[Opening Records shown section]
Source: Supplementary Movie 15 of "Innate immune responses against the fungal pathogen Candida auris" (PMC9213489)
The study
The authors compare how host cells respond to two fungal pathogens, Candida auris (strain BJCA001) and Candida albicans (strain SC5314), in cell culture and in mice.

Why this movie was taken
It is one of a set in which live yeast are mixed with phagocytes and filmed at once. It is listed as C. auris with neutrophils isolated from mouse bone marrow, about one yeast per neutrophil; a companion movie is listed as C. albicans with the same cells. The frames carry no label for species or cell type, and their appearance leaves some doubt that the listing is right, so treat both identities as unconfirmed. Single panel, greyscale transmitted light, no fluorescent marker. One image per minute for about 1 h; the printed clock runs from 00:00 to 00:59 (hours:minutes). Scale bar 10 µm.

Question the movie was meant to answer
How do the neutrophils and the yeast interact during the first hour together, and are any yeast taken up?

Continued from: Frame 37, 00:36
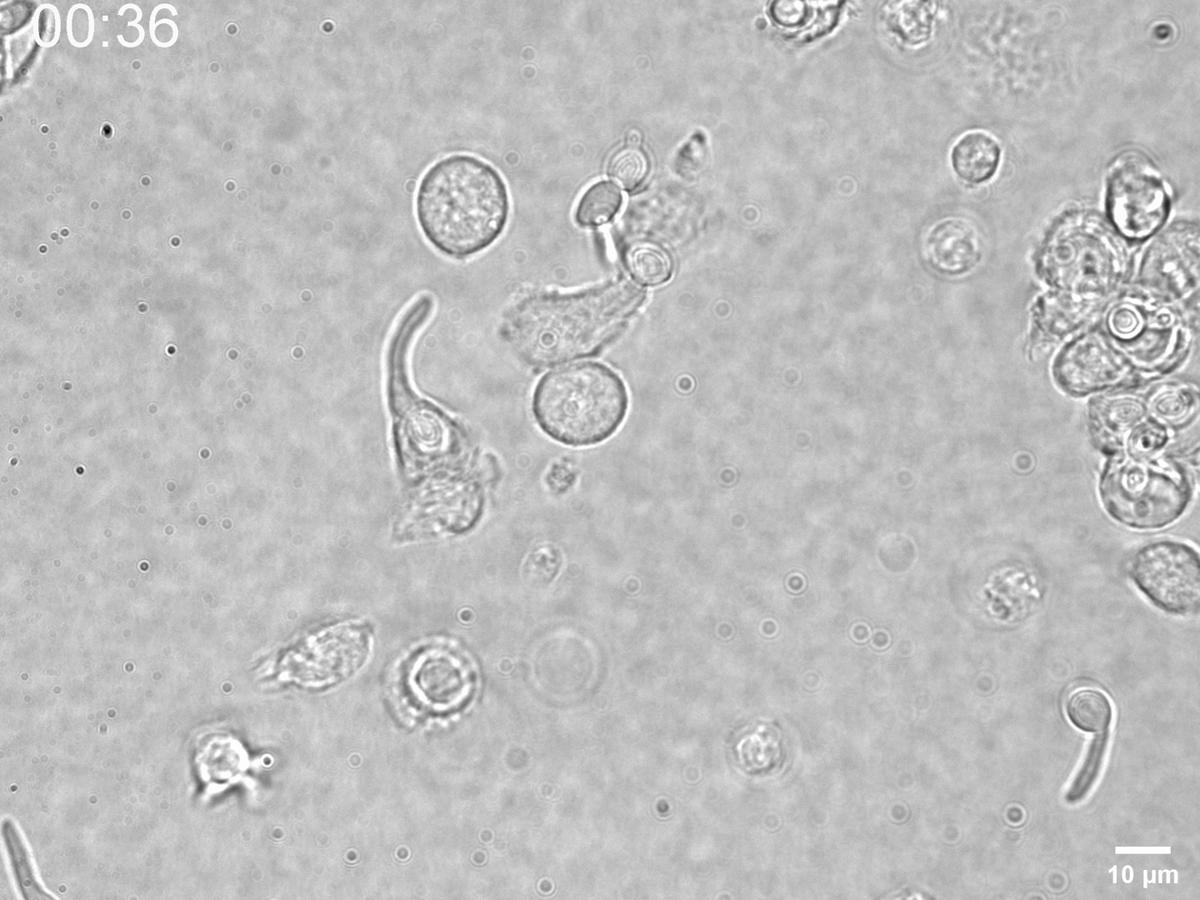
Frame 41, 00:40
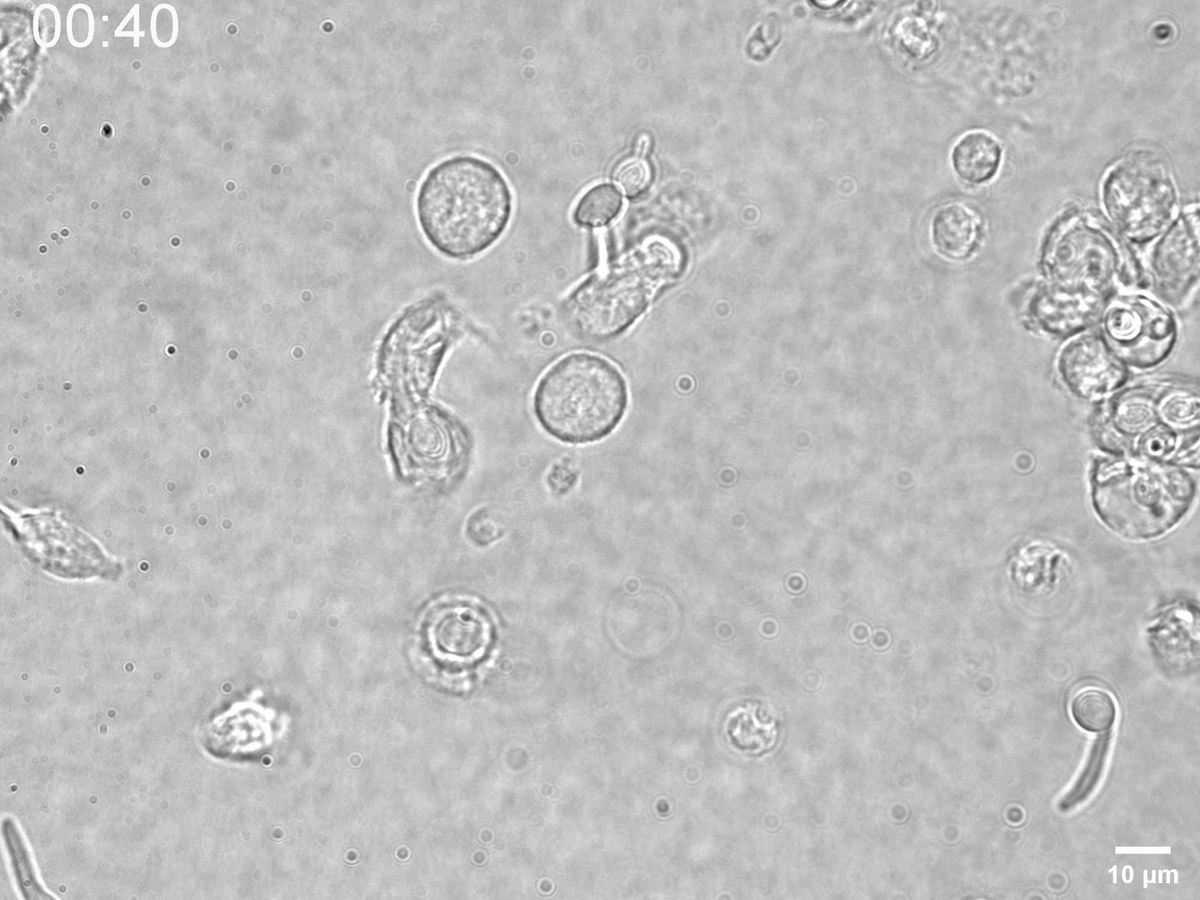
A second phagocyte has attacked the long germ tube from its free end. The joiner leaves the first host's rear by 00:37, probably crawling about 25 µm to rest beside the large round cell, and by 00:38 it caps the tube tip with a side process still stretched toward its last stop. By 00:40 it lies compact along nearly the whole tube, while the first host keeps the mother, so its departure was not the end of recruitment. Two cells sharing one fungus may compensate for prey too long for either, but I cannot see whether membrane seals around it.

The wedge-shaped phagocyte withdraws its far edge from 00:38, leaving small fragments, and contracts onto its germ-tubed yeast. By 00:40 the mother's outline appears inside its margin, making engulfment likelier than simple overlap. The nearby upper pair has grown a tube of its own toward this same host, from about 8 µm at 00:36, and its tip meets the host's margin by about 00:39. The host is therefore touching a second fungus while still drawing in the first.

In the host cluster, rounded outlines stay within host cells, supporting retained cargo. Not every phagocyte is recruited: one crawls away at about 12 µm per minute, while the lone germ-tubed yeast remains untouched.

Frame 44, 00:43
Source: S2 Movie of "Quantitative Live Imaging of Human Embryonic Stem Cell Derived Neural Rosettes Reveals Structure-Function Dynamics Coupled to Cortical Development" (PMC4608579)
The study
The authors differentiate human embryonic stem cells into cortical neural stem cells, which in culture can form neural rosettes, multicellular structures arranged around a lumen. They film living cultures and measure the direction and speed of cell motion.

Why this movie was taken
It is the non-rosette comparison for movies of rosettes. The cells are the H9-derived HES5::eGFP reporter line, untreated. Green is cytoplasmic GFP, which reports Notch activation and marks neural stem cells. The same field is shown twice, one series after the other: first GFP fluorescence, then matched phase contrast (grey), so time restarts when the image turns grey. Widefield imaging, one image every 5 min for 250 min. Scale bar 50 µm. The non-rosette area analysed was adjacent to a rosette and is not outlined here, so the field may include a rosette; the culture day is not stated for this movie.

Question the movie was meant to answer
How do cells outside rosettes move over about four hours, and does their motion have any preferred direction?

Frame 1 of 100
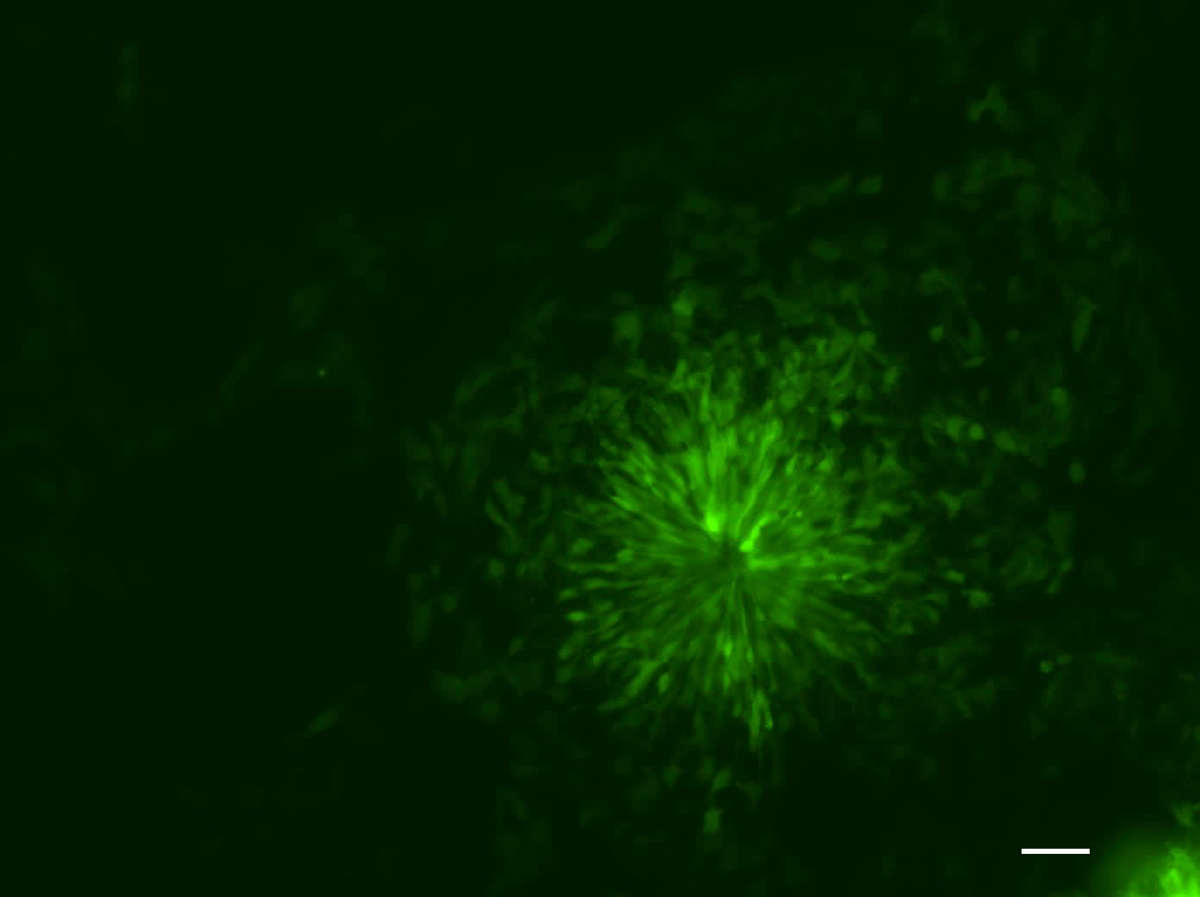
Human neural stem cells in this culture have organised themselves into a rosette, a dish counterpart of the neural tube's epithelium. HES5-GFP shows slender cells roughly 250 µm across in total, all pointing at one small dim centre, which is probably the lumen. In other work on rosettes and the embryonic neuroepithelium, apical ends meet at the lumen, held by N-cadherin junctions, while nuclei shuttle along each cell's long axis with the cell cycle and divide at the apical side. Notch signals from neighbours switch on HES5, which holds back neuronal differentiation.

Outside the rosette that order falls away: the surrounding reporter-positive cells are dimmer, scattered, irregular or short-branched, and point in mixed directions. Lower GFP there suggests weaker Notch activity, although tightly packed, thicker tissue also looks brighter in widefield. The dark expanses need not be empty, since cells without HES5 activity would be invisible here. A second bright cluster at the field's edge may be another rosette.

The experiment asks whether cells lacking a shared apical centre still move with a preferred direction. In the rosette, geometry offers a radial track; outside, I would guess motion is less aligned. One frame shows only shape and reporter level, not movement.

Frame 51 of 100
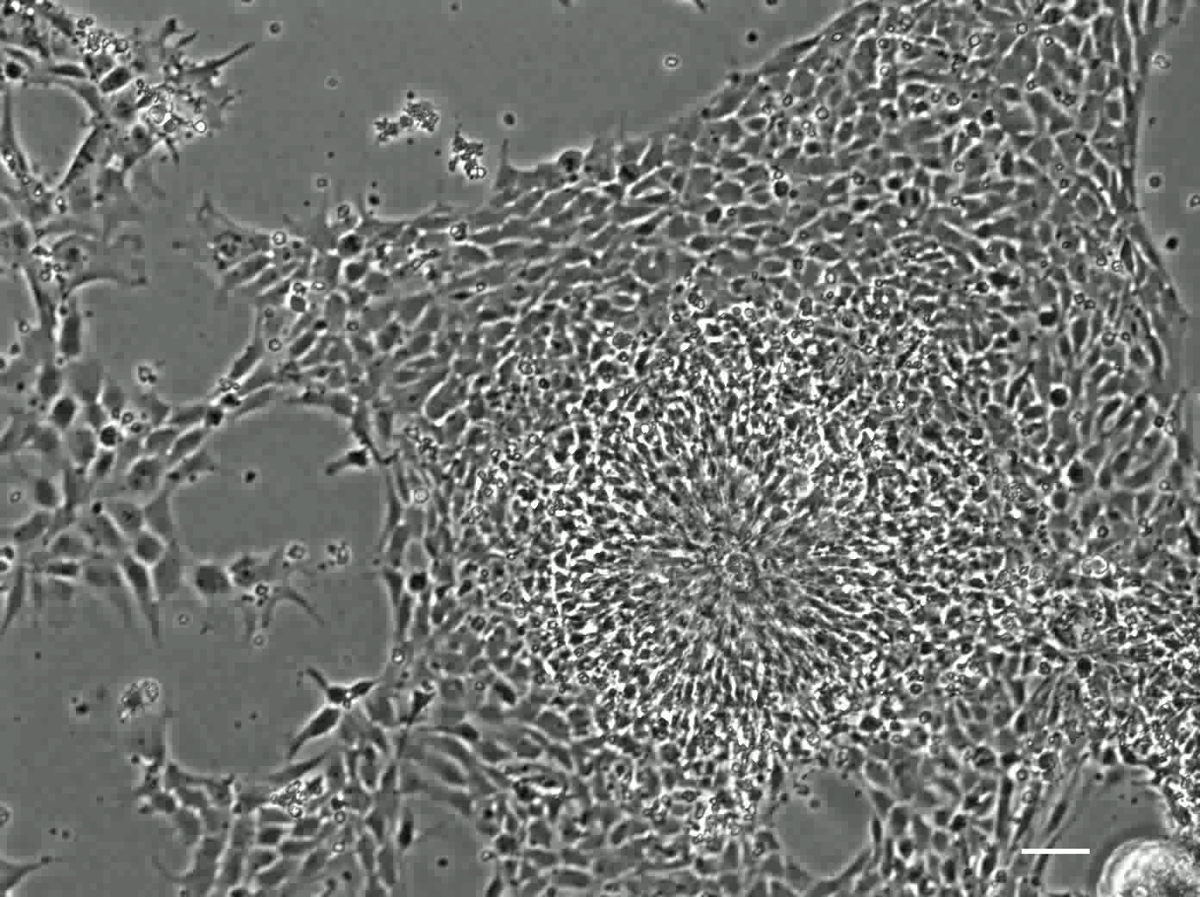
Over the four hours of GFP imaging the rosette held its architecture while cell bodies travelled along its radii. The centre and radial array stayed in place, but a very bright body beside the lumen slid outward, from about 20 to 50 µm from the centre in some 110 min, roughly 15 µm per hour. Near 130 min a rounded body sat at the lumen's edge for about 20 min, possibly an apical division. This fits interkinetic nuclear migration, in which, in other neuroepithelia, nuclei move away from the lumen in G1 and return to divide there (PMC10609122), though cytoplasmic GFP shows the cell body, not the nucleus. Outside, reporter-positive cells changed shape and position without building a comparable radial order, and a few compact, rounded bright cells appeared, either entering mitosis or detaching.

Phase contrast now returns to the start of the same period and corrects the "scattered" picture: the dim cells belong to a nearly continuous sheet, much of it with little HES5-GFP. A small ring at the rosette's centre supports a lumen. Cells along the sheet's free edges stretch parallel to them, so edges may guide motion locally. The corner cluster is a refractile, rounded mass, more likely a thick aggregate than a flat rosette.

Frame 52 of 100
[Closing Records shown section]
**Activity**
Copy each line above holding "neutrophils".

**Response below**
It is one of a set in which live yeast are mixed with phagocytes and filmed at once. It is listed as C. auris with neutrophils isolated from mouse bone marrow, about one yeast per neutrophil; a companion movie is listed as C. albicans with the same cells. The frames carry no label for species or cell type, and their appearance leaves some doubt that the listing is right, so treat both identities as unconfirmed. Single panel, greyscale transmitted light, no fluorescent marker. One image per minute for about 1 h; the printed clock runs from 00:00 to 00:59 (hours:minutes). Scale bar 10 µm.
How do the neutrophils and the yeast interact during the first hour together, and are any yeast taken up?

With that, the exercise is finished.